Here are some suggestions on how to do that:
1. Let Go Of The Need For Perfection
You obviously want to get things as right as they can be, as good as they can be, but there comes a point when you have to let things go and admit that you have done all you can.
Beating yourself up because things don’t measure up to your expectations is not the way to go.
Do your best with any project and then let it go. Move on to a different project after that.
It is the moving on part where we make the most progress. Each time we move, we improve and get better. That’s how the process works.
Trying to make something perfect can be counter-productive. There comes a point when you have done your best. That’s when you should stop. Working beyond that point will not make things better and you will only be wasting time that you could be spending on a new project.
From John Wooden:
“Don’t mistake activity with achievement.”

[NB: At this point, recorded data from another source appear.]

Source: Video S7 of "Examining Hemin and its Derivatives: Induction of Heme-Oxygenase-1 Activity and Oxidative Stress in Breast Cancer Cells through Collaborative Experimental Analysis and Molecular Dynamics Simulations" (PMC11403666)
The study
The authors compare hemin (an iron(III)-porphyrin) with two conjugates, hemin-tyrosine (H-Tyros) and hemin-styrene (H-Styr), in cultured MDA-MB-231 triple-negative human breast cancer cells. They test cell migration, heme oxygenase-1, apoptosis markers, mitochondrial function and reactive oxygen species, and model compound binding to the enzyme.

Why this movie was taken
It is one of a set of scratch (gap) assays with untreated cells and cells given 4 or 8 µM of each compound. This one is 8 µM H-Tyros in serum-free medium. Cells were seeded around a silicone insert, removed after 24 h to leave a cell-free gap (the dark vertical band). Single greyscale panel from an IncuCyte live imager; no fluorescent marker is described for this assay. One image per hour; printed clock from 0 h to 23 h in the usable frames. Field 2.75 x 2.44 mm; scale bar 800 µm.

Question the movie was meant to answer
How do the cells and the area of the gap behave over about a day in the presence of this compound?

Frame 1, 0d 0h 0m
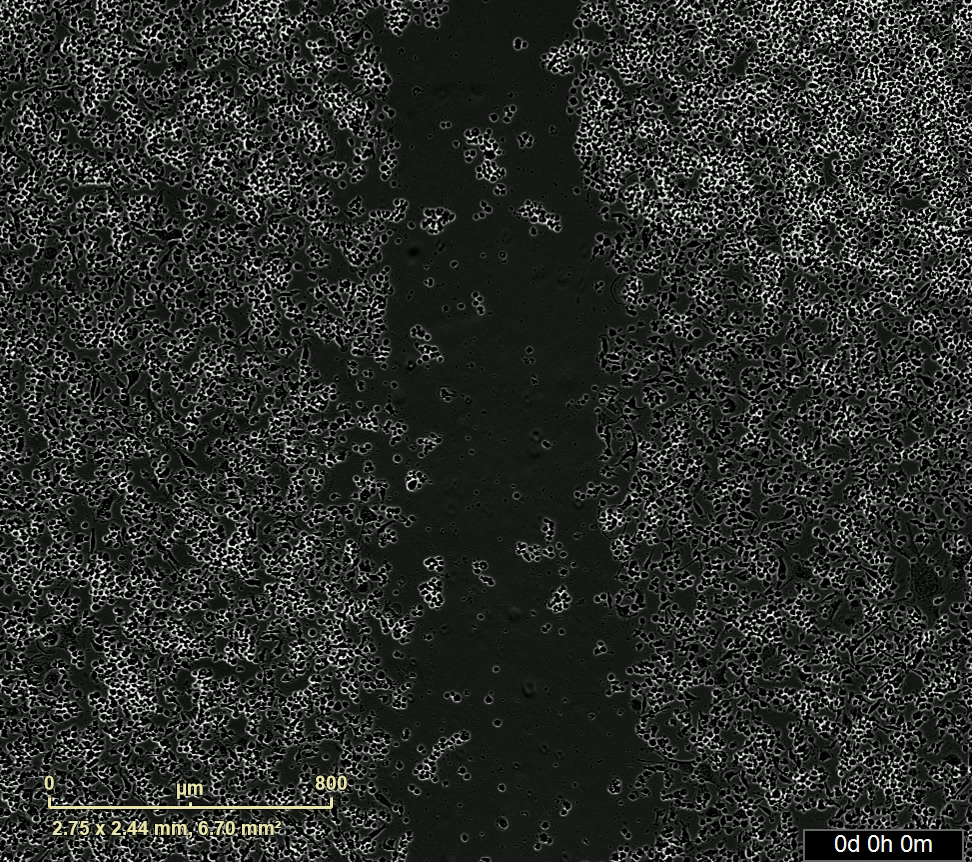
MDA-MB-231 cells are mesenchymal-like, triple-negative breast cancer cells that normally spread into spindles and crawl. Actin pushes out a lamellipodium at the front, integrins grip the substrate, and myosin pulls up the rear. Because they hold weakly to one another, they usually enter a gap as loose individuals rather than as a sealed sheet. Serum-free medium removes growth factors and limits proliferation, so closure should depend mainly on migration. The experiment asks whether H-Tyros, whose heme-like core could affect heme oxygenase-1, redox balance and mitochondria, alters that movement or the cells' survival.

At the start, two dense populations face each other across a bare strip about 550 µm wide at mid-height and nearer 600 µm low down, where the right margin is sparse and ragged. Most cells are compact, round and strongly refractile, often crowded into clumps. Only a minority are flat or spindle-shaped, so few cells yet have the shape for crawling. Isolated round cells and clusters lie inside the gap; they are probably cells dislodged when the insert came out, rather than migrants. The rounding could reflect overcrowding, weak attachment, handling or serum withdrawal, or early toxicity. The untreated dish of the same series also starts mostly round, which makes a drug effect the less likely reading, and round cells are not necessarily dead.

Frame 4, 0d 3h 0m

The reality is that “good enough” will always outrank perfection.
Good enough will keep you productive and successful. Perfection will keep you unproductive and unsuccessful.
2. Practice Gratitude
This is one of those practices that sounds like the wishy-washy advice found in many self help books.
In actual fact, practicing gratitude can be life changing in the most practical of ways.
Every time I practice gratitude, I feel better about myself, and my sense of well-being increases. This is no accident. Biologically, feeling grateful boosts dopamine and serotonin levels in your brain, the same way anti-depressants do.
So if I find myself stressing out or complaining about something, I turn my attention to things that I am grateful for in my life, which can the smallest of things. It doesn’t matter. The point is, the searching for things to be grateful for makes me feel better, which in turn helps me regain my perspective.
From The Upward Spiral:
“It’s not finding gratitude that matters most; it’s remembering to look in the first place. Remembering to be grateful is a form of emotional intelligence. One study found that it actually affected neuron density in both the ventromedial and lateral prefrontal cortex. These density changes suggest that as emotional intelligence increases, the neurons in these areas become more efficient. With higher emotional intelligence, it simply takes less effort to be grateful.”
Listen to Ophra:
“Be thankful for what you have; you’ll end up having more. If you concentrate on what you don’t have, you will never, ever have enough.”
3. Get Yourself Out Somewhere
Anywhere at all! Physically step away from whatever you are working on. Go out with friends. Go to the gym (recommended). Take a long walk. Spend time with your loved ones. Whatever. You get the idea.
Take yourself out for a while. It’s one of the best ways to give yourself a much needed break.
And don’t forget to have some fucking fun!
From Randy Pausch:
“Never, ever underestimate the importance of having fun.”
4. Practice Acceptance
Accept the fact that you are human, and as such, that you are allowed to mess up sometimes,or not get things right all the time.
It is okay to fail. It’s okay to make mistakes. It’s even okay to quit things if you want.
You are not a fucking robot. Don’t treat yourself like one.
Cut yourself some slack. Give yourself a break.
When you do, life gets easier and ironically, you will achieve more.
Listen to George Orwell:
“The essence of being human is that one does not seek perfection.”
Find A Balance
It is all about finding a balance. If you let your internal slave driver tip the scales too much, you will suffer and your progress will degrade over time, eventually grinding to a halt.
Likewise, if you tip the scales too much the other way, you will suffer as well, but in different ways. If you become lazy, unmotivated, self-indulgent, undisciplined or generally lacking in drive, you will obviously end up achieving little or nothing at all. I’ve been down that road too and it sucks just as much as being stressed all the time.
I can’t really tell you exactly how to find that balance. You have to find that out by yourself.
As Frank Herbert says:
There’s no secret to balance. You just have to feel the waves
But rest assured, however you find that balance, it will definitely involve giving yourself a break at regular times.
You just have to keep reminding yourself to do it!